Si, mi capita spesso di “sentirmi in ritardo”. Probabilmente nell’ultimo periodo un po’ meno perché credo di aver riconosciuto anche un punto molto importante (si tratta di una sensazione comprensibile ma, allo stesso tempo, inutile e deleteria) ovvero che ognuno fa un proprio percorso e non bisogna necessariamente raggiungere degli obiettivi nello stesso momento in cui lo fanno gli altri. Non è che fare le cose più velocemente o raggiungere gli obiettivi prima di altri, ti porta a farli meglio.
Il brano Noia fotografa una quotidianità anestetizzata dal comfort. Quanto ti spaventa l’idea di restare fermo?
Tantissimo! Nel senso che il comfort sta pian piano sostituendo, nelle nostre routine, delle azioni quotidiane che probabilmente possono risultare scomode o anche noiose sotto certi aspetti, ma sono comunque azioni quasi terapeutiche oltre a essere, sotto certi aspetti, anche più divertenti. Lo stesso lavoro sta diventando sempre più noioso per come la vedo io e, di conseguenza, mi spaventa molto perché è un qualcosa che sicuramente influenza in generale la vita, soprattutto le cose che ci toccano più da vicino. Soprattutto penso che stia influenzando molto non solo il mondo lavorativo, ma anche quello della musica, quello dell’arte… Adesso è comodo ma presto sarà molto “scomodo”…
X100 mette in discussione l’idea che velocità = progresso. Qual è la cosa analogica che non vorresti perdere?
Domanda interessante! Mah… penso che si tratti di una cosa complicata perché, sotto certi aspetti, non c’è rimasto praticamente più nulla di analogico! Si può pensare ai libri, le macchinette fotografiche ma tutto quanto oramai ha la sua alternativa digitale. Quindi io ti direi i giochi, qualsiasi tipo di gioco. Io sono il primo al quale piace giocare con videogiochi e cose simili (oramai è sdoganato!) però, alcuni giochi e alcune cose credo che siano insostituibili. Più che dire che prima o poi ci verranno sottratti, probabilmente, sarà qualcosa di inconsueto e sarà difficile fare. Penso ad esempio potrebbe essere più difficile organizzare un calcetto tra amici, una partita di Monopoli… tutte queste cose credo che saranno molto più complicate… ci alleneremo da soli!!
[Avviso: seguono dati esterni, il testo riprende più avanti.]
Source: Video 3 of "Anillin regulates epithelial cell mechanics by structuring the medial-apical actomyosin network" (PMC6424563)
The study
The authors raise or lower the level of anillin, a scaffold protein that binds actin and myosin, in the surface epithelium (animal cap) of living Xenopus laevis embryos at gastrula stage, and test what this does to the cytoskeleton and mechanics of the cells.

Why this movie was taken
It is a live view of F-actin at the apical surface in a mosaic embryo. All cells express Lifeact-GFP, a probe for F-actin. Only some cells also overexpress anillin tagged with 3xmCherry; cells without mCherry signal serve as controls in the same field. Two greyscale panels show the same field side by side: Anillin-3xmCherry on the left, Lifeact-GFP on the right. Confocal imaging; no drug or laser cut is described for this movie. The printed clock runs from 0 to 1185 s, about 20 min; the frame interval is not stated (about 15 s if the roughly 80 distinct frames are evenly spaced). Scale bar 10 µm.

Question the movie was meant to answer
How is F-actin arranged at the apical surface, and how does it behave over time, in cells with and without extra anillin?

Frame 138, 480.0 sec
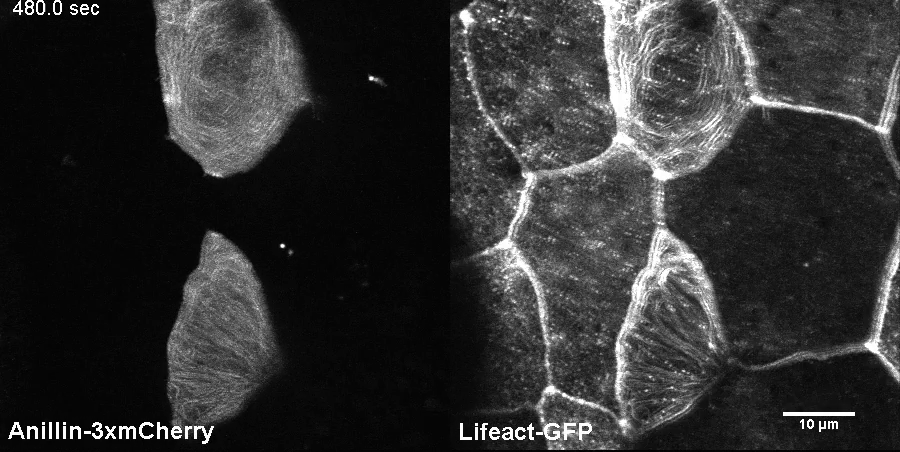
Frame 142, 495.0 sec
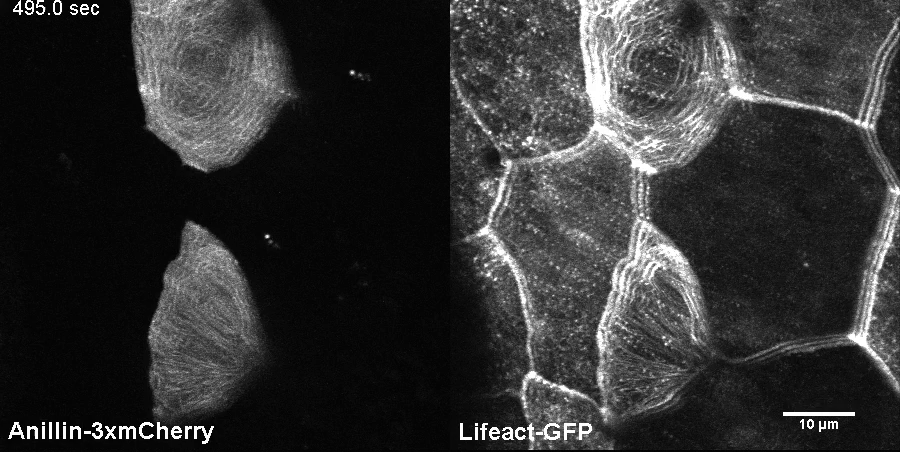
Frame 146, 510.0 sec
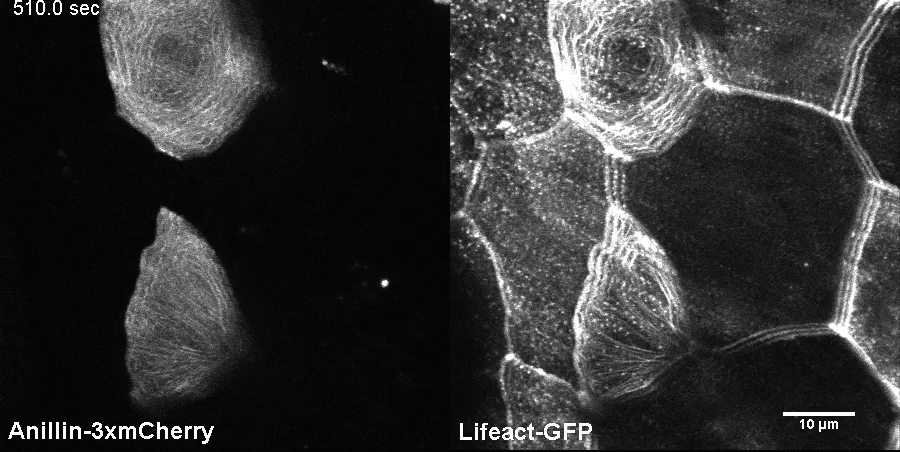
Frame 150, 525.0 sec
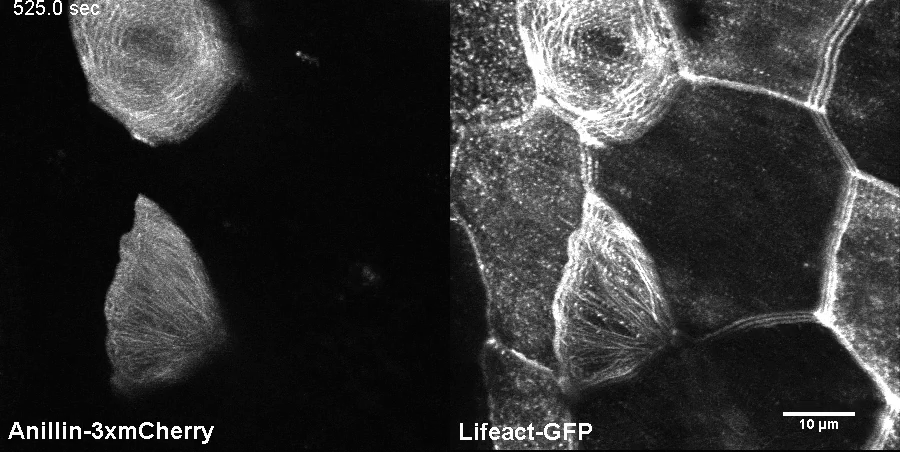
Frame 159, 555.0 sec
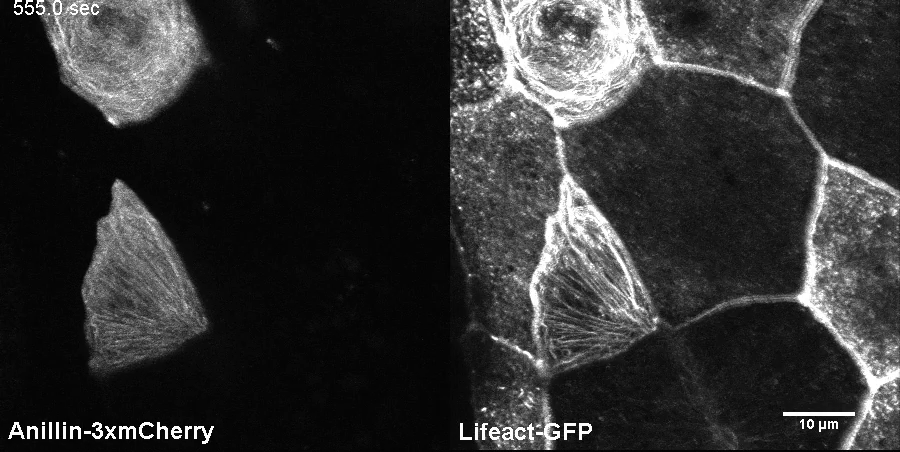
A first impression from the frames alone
The medial array re-aims from transverse fibres to a fan converging on one vertex, before the vertex dims. Seen: fibres that span the short axis until about 330 s form a fan by about 405 s, before the fan vertex dims (about 450 s) and before the fastest drift (about 480-555 s). By 555-570 s long straight fibres come within 1-2 µm of that vertex. The order matters: drift cannot have started the realignment. Inference: the fibres may align to a pull exerted by a neighbour at the vertex, or the cell's own bundles may be pulling it. If the neighbour divides, the fan could be an early readout of that stress. Filament turnover, myosin and force are not measured.

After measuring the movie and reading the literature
Actin cables swing toward a dividing neighbour's furrow
In one frog skin cell loaded with extra anillin, actin cables turn from crosswise to a fan aimed near the spot where the neighbouring cell then pinches in two, and the paper's own legend for this movie already says so.

This rests on one event in one cell, with no measurement of force. It is also already in print: the Video 3 legend says that a dividing cell at lower right forms a contractile ring and, as it pulls on the anillin cell, the fibres orient to the pulling direction.

The change is real. The anillin cell first carries F-actin bundles across its short axis, and these turn into a fan on its lower-right side, in Lifeact and in the anillin channel. A score of convergence beyond that of parallel fibres rises from 0.31 +/- 0.03 at 0-195 s to 0.47 at 240-330 s and 0.56 at 390-450 s. The outline barely changes, overlap 0.92-0.93, and drift stays at or below 1.1 um/min until 450 s, before a surge to 15 um/min at 510 s. The first reader's order holds: fan first, then dimming and fast drift.

Two details need correcting. The turn starts earlier than said: 225 s in Lifeact but 360 s in anillin, and gradual. And the fan does not at first aim at the three-cell vertex. From 240 to 420 s its Lifeact focus lies 3.1-3.8 um away (one outlier), on the edge shared with the lower-right neighbour. That point was already weakly favoured at 105-180 s.

The neighbour divides. A faint F-actin zone is visible at about 420-450 s, measurable from 480-495 s, and becomes a furrow separating two daughters. Fan, furrow and cell tip meet at 555-570 s. The best reading is that cytokinesis pulls on the shared edge and the bundles swing toward it (about 65%, inferred).

Several results speak against certainty. The fan loosens to 0.35 while the furrow band grows brightest. Overexpressing cells form fans with no evident division in Videos 4 and 6, under this cell's own top vertex later, and with similar scores in the upper anillin cell. The bundles carry myosin and may pull the edge themselves. Frames at 480-525 s show tripled junctions, so detail there is unsafe. A Xenopus study found no clear change in cadherin tension during cytokinesis.

What I did not find in the paper is the timing and the focus on the two-cell edge. A convergence that precedes visible furrow F-actin would be worth testing over many divisions, with a cut or a vinculin probe, but here the furrow signal is dim and near the image border.

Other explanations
1. Spontaneous reorganisation of bundles in overexpressing cells, with a chance match to the furrow. For: this cell later builds a focus under its top vertex; the upper anillin cell scores 0.3-0.5 early and 0.5-0.58 late with no dividing neighbour seen; fans in Videos 4 and 6. Against: the focus lies on the edge where the furrow forms. About 20%.
2. The cell's own myosin bundles pull the edge, or bias where the furrow meets it. For: such bundles carry myosin (Fig. 2D); junctions with perpendicular bundles have more vinculin (Fig. 3B); the fan comes before detectable furrow F-actin. Against: direction of force untested. About 12%; may act together with the pull.
3. Focus or depth change, drift or projection. For: tripled junction lines at 480-525 s; no z-stack. Against: at 240-420 s junctions are sharp, drift is at most 1.1 um/min, both channels agree and fibres change gradually. About 3% for that period; scores at 465-540 s are unsafe.

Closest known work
PMC6424563 (opened): the same event, stated in words. Left over: timing and the focus on the two-cell edge.
PMC5361196 (opened): Xenopus epithelium, a cadherin tension sensor shows no significant change in cytokinesis; discusses vinculin at the division site and asymmetric force as an option; the passages read describe no medial bundles in the neighbour. It cites Guillot & Lecuit 2013 and Herszterg 2013 on forces between dividing cells and neighbours (not opened).
Higashi et al. 2016 (not opened; described in PMC6424563): the contractile ring raises tension locally on adherens junctions.
PMC5673306 (abstract only): filaments reorient under myosin-driven contraction inside the dividing cell's own equator.

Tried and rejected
Orientation order toward the rightmost cell corner: ambiguous before 540 s because the corner is not the fan focus. Fan score alone as a sign of pulling: rejected, since other edges and the upper anillin cell reach similar values. Furrow band contrast as an early timing marker: too noisy before about 480 s. Cell masks at the image bottom are cut or touch the label in some frames, so area and lower-tip geometry were not used.

Nel suono il disco ha tante reference molto diverse tra loro: qual è quella che ti ha sorpreso di più ritrovare nel risultato finale?
Probabilmente “Supersonico” è l’esempio plateale di canzone che non avrei mai pensato di trovare nell’album perché è uscita nata in modo spontaneo, in maniera che nessuno se l’aspettava e credo che sia proprio l’esempio più eclatante! Credo sia shoegaze come genere: era talmente nelle mie corde nel momento in cui ho scritto il testo e l’ho cantata e talmente tanto inaspettata, che mi ha sorpreso!
Il 24 aprile presenterai Cerotti per la prima volta dal vivo. Che tipo di esperienza vuoi creare per chi verrà all’Alcazar?
Un’esperienza indimenticabile che ti faccia pensare “WOW! Ci ha lavorato davvero tanto!” A me piace far divertire le persone quindi vorrei creare un’esperienza in cui le persone si divertono, pensino sia stato piacevole e vorrebbe riviverla (augurandomi si possa rifare ma in maniera diversa!). In generale, qualcosa che colpisca e faccia capire quanto ci abbiamo lavorato io e il mio fantastico team! Tendenzialmente questo. Mi piacerebbe che qualcuno entri a caso nel locale e pensi di essere fortunato ad essere capitato all’Alcazar casualmente: mi è capitato spesso e, per questo, spero di riuscire a fare anche io lo stesso effetto su qualcuno!